Harris: I think a lot of people aren't aware of it, but are becoming, so please help them. …
Cohen: Right, the Project for the New American Century was begun around '97 or '98 by a bunch of individuals who ultimately showed up as the officials of the Bush administration. These people like Dick Cheney and even Scooter Libby and [Paul] Wolfowitz and [Richard] Perle and so many others who are controlling the government right now [or were controlling the government]. It even included [Donald] Rumsfeld.
Scheer: Some of them should be in prison, or are in prison.

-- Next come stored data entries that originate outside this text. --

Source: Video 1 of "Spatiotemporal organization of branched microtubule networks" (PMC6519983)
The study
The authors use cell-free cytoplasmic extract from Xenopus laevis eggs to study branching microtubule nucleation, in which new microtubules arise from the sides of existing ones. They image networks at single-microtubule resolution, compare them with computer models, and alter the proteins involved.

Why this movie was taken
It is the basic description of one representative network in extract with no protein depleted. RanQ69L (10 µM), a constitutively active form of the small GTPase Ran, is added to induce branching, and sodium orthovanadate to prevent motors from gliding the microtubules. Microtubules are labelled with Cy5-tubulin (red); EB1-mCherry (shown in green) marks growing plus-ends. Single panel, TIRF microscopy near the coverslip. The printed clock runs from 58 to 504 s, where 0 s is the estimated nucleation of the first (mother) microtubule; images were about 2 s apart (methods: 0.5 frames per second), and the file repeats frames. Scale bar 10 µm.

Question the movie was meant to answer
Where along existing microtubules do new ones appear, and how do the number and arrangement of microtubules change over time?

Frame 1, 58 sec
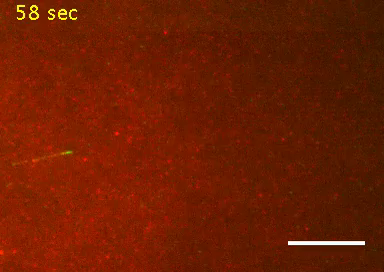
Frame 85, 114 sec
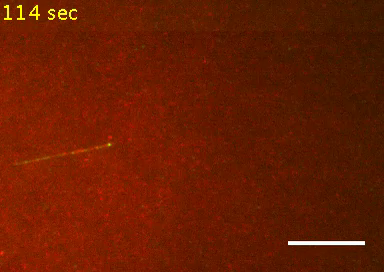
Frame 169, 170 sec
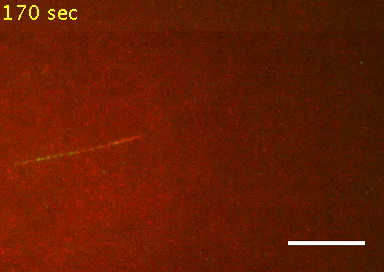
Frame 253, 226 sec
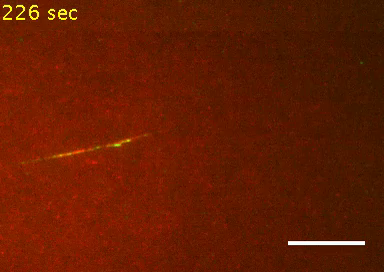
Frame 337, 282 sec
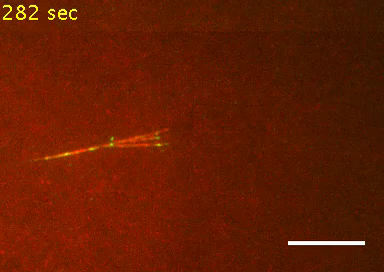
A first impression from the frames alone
EB1 on the shaft becomes richer on the older half of the mother than on the newer lattice, before branching starts. Seen: from about 134 to 196 s the older half of the shaft carries more EB1 relative to tubulin. The last several micrometres behind the tip are mostly tubulin signal, especially at 160-184 s when the tip comet is weak or gone. Known: EB1 prefers the newest, GTP-like lattice, so enrichment on the oldest lattice is the reverse of the usual pattern. Inference: old lattice may acquire EB1 sites through repair islands of fresh tubulin, through EB1 bound to loading branching factors, or through very short daughters not yet growing. It could be an unplanned readout of lattice becoming ready to branch during the lag.

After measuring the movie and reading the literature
Old microtubule looks EB1-rich because tubulin signal fades
The older half of the first microtubule looks rich in the tip protein EB1 largely because its tubulin signal fades with time, probably by bleaching, while EB1 at each spot shows no consistent build-up with age (up in 1 of 5 filaments).

Missing tests first: laser dose was not varied, there is no flat field or raw data, and no movie without RanQ69L was measured, so the cause below is inferred.

The first reader saw correctly that the older half of the single mother microtubule is greener before branching. At 150-165 s EB1 is about 16-18 at px 35-80 and about 9-10 at px 95-125; tubulin is 1-9 against 5-22. Off-track EB1 is near zero. The EB1/tubulin ratio is higher on the older third in 4 of 5 mothers measured in Videos 1, 5 and 8; the control mother is reversed.

A ratio can rise because EB1 is gained or because tubulin signal is lost. Following fixed lattice positions after the tip had passed, tubulin falls by 27-55% of its mean per 60 s in 5 of 5 mothers, while soluble background falls by 0-4%. EB1 is flat in three, up 13% with TPX2 reduced and down 20% in control. A rise of about 10% per minute at px 40-80 in Video 1 is not excluded. So old lattice does not generally collect EB1; it loses tubulin signal.

Photobleaching is the simplest reason: tubulin stays in the lattice through every exposure, and the authors avoided time-lapse for tubulin measurements for this reason. Three results do not fit bleaching alone. Px 110-125 hardly fades over 70 s. At matched age, tubulin is already lower on the older third in 3 of 5 mothers, strongly in Video 1 (5.1 against 17.0). And the control's ratio is reversed. Position, through illumination, depth or labelling, must add to age.

If EB1 marked readiness to branch through TPX2, they should rise together. In Video 8, one filament, TPX2 rises 63% per 60 s with EB1 flat, and the two are anticorrelated along it. Augmin and gamma-tubulin could not be tested. Growing daughters are unlikely before about 190 s, when moving comets first appear.

One residue remains: absolute EB1 in Video 1 is about 1.8 times higher at px 35-80, and higher at matched age (16.1 against 11.6), yet low again on the very oldest lattice. This follows position more than age, occurs at this size in 1 of 5 mothers, and may be uneven illumination or local lattice differences.

The source shows TPX2 on old lattice and, without comment, the same colour gradient in Fig 4D. The nearest other opened paper has EB1 at enzyme-made repair sites. Seven figure files remained unopened. Verdict: observation confirmed; interpretation not supported; mainly an imaging artefact.

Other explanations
1. EB1 sites gained with lattice age (repair islands, readiness to branch): 0.07. For: TPX2-depleted +13% (7 to 24); Video 1 px 40-80 about +10%/min. Against: flat in 3 of 5, falling in 1 of 5. A small rise within the wide CIs is not excluded.
2. EB1 recruited by loading branching factors: 0.03. Against: Video 8, one filament, TPX2 +63%/60 s while EB1 -2% (-9 to 8); along-lattice r = -0.64 and -0.61. Augmin and gamma-tubulin untested; in the paper's images neither is visible on individual early filaments.
3. Very short daughters: 0.03 before 185 s. Against: moving shaft comets appear only from about 190 s and tubulin is falling. For: a static EB1 spot near px 60 at about 88-150 s is unexplained.
4. Uneven illumination or TIRF depth: a contributor, about 0.4 for the absolute EB1 step in Video 1. For: EB1 background falls 34 to 30 with unknown black offset; tubulin also differs by position at matched age. Against: comet medians 44, 87, 71, 42, 60 from px 76 to 126 show no steady fall, but they also follow growth rate.
5. Second filament over px 35-80: not excluded; predicts more tubulin, and less is seen.

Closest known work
Nearest opened: PMC6519983 (source, passages). Same: old lattice is special for TPX2 and branching, and tubulin bleaching is acknowledged. Differs: no shaft EB1 against age in passages read. What is left as new is only a five-filament check that shaft EB1 does not consistently follow age.
PMC13229199 (opened, passages): EB1 binds GTP-tubulin repair sites made by spastin; discrete islands, needs the enzyme; control cells show EB1 only at ends.
PMC6959270 (opened, passages): similar extract assay with TPX2, Cy5-tubulin, mCherry-EB1; TPX2 binds the first filament; passages returned report no EB1 enrichment on old lattice.
PMC10883673, PMC6742484 (abstracts only): EB1 favours open or edge sites.
Five searches returned no report of EB1 rising with lattice age before branching.

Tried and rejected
EB1 gain with age: rejected as a general rule (1 of 5 up, 3 flat, 1 down). Augmin-depleted mother A was dropped because the track missed part of the filament, so five mothers were measured, not all visible ones. Not run: laser-dose or dark-interval bleaching test, no-Ran control, flat-field correction, bleed-through check, raw data. Px 125-138 in Video 1 has a stuck red spot before the tip arrives, so its tubulin is unreliable. Repeated frames were removed. Bleaching per exposure was not compared because cameras differ. Values are from compressed, display-scaled video with unknown black offset; ratios across positions are rough.

Cohen: These individuals are now calling the shots for the Bush administration. So we can understand, we can assume that the ideologies espoused by the Project for the New American Century are really the perspectives of the Bush administration. Because they control the Bush administration, including the vice president. And, one of the things, the main interest of the Project for the New American Century, was really to control, to use military might, to corporatize and control the world. I mean, in just plain English. They entertained the idea of taking over Iraq, whether or not Saddam Hussein presented a threat; they were very specific. It didn't really matter as long as they can get that area and establish a permanent base there, that's what they wanted.

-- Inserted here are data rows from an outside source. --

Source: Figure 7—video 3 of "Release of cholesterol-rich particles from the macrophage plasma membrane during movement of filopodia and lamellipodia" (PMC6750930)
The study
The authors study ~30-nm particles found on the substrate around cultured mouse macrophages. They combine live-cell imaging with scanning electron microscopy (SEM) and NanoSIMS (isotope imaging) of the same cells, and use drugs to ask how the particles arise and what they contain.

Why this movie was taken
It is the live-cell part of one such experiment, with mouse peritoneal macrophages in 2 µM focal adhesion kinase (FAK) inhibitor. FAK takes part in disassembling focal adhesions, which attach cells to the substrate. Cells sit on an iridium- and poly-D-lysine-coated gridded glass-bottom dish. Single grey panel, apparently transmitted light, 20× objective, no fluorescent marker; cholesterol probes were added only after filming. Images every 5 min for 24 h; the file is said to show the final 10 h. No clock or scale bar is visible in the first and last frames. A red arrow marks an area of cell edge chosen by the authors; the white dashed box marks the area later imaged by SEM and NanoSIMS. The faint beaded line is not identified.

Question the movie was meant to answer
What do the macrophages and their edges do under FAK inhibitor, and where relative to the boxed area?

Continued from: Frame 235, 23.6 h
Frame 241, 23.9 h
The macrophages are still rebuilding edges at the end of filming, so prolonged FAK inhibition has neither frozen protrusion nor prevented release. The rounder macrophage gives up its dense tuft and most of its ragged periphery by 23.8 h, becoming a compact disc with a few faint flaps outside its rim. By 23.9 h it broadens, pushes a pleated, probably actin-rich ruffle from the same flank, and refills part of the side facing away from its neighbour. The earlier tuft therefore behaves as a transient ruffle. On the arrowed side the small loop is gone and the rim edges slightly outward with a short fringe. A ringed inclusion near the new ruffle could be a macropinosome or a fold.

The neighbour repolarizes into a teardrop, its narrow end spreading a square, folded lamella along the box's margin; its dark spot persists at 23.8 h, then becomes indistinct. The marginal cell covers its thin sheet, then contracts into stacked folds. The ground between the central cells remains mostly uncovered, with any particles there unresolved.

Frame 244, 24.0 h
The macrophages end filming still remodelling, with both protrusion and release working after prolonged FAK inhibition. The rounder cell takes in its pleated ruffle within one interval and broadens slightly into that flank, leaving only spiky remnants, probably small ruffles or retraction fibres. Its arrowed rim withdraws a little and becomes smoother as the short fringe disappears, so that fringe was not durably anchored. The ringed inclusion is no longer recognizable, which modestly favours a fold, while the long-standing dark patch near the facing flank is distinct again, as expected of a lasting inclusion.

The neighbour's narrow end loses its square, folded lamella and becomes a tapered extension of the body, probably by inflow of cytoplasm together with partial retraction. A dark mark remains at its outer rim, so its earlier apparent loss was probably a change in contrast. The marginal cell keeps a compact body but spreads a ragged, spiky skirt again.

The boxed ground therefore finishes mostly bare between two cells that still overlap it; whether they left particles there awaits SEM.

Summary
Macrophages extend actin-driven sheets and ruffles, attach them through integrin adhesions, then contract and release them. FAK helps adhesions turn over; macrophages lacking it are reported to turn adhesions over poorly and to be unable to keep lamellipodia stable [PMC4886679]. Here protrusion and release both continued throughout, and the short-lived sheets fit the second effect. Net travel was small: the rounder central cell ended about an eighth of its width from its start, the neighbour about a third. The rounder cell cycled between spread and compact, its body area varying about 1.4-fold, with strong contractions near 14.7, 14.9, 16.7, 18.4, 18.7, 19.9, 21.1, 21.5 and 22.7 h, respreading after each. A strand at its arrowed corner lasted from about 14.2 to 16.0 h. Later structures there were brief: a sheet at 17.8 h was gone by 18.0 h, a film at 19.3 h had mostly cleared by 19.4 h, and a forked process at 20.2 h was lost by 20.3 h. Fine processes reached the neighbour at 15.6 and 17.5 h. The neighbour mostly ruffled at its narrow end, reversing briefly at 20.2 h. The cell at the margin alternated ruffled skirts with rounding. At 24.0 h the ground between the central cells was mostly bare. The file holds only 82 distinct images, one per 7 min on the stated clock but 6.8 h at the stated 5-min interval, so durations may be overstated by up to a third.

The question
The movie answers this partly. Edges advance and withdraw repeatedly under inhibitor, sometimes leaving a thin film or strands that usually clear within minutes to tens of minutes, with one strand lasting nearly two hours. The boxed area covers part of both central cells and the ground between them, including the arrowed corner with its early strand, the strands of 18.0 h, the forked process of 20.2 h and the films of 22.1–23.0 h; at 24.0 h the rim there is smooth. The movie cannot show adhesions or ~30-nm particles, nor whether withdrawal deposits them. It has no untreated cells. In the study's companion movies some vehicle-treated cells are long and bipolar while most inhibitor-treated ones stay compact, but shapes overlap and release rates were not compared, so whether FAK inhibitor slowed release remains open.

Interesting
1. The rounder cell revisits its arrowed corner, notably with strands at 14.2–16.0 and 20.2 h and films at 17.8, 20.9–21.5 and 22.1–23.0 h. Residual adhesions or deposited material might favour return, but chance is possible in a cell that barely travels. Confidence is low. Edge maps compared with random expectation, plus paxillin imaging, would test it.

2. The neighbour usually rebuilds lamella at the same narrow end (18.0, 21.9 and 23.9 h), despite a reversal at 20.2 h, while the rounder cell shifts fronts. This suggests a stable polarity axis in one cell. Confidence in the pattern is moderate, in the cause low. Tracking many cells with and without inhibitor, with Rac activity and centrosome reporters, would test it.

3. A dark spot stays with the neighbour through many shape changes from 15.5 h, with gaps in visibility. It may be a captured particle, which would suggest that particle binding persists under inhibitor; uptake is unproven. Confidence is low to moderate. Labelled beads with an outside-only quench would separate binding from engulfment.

One of the things regarding the Internet that they talked about was the Internet has elements in a global commerce politics and power play. And they said that "any nation," and this is a quote, "wishing to assert itself globally must take account of this other new global commerce." And then they went on and said it's an invaluable tool, they said, "that could provide," and this is a quote, "America's military and political leaders," let me emphasize political leaders, "an offensive," not just a defensive, "for disabling an adversary in a decisive manner." And then when they were talking about cyberspace that it maintains that the Defense Department must establish control and provide for the security for the Internet. Now, when you bring in the Defense Department controlling the Internet - tell me if I'm speculating here - is that a recipe for controlling the Internet?
Scheer: Is this a new phenomenon with the government trying to control people? Because it seems that governments have always tried to do that, or is this Bush administration, and this time that we are in, something unique and even further than the Nazis or the communists or the Americans in the '20s, the '30s, the '40s and the '50s. Is this something that we are seeing right now that is different than the typical government control of its people?

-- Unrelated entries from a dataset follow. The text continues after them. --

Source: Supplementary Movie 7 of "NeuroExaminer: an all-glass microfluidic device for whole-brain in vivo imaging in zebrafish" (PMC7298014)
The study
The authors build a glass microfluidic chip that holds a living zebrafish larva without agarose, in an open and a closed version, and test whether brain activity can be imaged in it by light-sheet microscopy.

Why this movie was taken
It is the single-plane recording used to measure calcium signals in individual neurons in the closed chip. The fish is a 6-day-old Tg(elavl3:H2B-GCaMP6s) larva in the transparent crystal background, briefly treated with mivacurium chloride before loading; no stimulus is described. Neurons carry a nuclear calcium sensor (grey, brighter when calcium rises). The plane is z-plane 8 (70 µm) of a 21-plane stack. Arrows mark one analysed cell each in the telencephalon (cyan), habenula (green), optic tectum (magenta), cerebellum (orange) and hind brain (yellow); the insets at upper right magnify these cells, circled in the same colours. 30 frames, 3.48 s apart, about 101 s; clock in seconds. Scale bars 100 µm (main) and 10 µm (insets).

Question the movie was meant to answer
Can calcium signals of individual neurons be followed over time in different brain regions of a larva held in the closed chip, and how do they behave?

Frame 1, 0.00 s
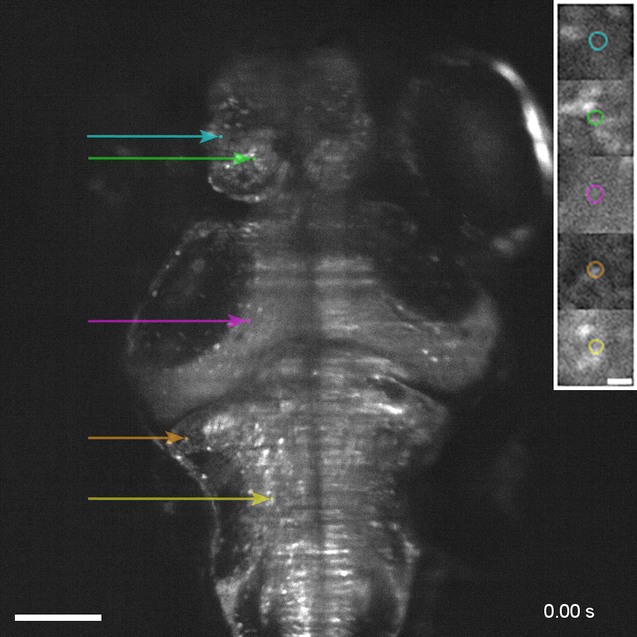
The brain of a living 6-day-old zebrafish larva lies nose-up here, from paired telencephalon and habenulae through the optic tectum to cerebellum and hindbrain. Its neurons carry GCaMP6s fused to histone H2B, so the sensor sits in the nucleus. When a neuron fires, calcium enters through voltage-gated channels and spreads into the nucleus; the signal then decays with a time constant of about 3.5-4.1 s in other larvae [PMC8154985]. Bursts should therefore be visible at 3.48 s sampling, but single spikes and their order will not. Mivacurium blocks nicotinic receptors at the muscle endplate, quieting movement while central circuits can keep firing. With no stimulus described, the test is whether spontaneous activity can be followed cell by cell.

At this moment, nuclei are bright on both sides of the caudal hindbrain midline, in the left anterior hindbrain near the cerebellum and in the habenula, while the densely packed tectal cell layer is dim and even beside its dark, nucleus-poor neuropil. The marked telencephalic and tectal cells barely stand out from their surroundings; the cerebellar cell is brighter than its background, and the habenular and hindbrain cells have brighter neighbours. One frame cannot separate high calcium from strong sensor expression, and crosswise light-sheet stripes add unevenness in the hindbrain. The hindbrain may already be active, so this frame cannot serve as a resting baseline.

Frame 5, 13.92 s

Cohen: Well, if you're talking about, let's say, how much control did the Clinton administration exert over the government versus the Bush administration; or if you're comparing it with the Nazis, that's a different story. I think there's a strong parallel between the ways the Nazis proceeded and the way Bush is proceeding. If you look at the distinction between, say, the Clinton administration and the Bush administration, there's also a difference. It's to some extent a difference in degree, and in some extent, to some extent, it is a difference in kind. The different in degree is the interest in dealing with the media and engaging in quid pro quo. Certainly, the Clinton administration, which in 1996 signed into law the Telecommunications Act , which gave more control over larger markets to the media, the mainstream - these large corporations - and helped to move along this corporate consolidation. You know, these large corporations gaining, getting larger and larger and controlling more and more of the media. So, I mean, when you have this small group of individual corporations controlling the media, there's less competition. Even though there are more stations, but, in that case, you know, I know you want to get away from the media, it's hard to do that here.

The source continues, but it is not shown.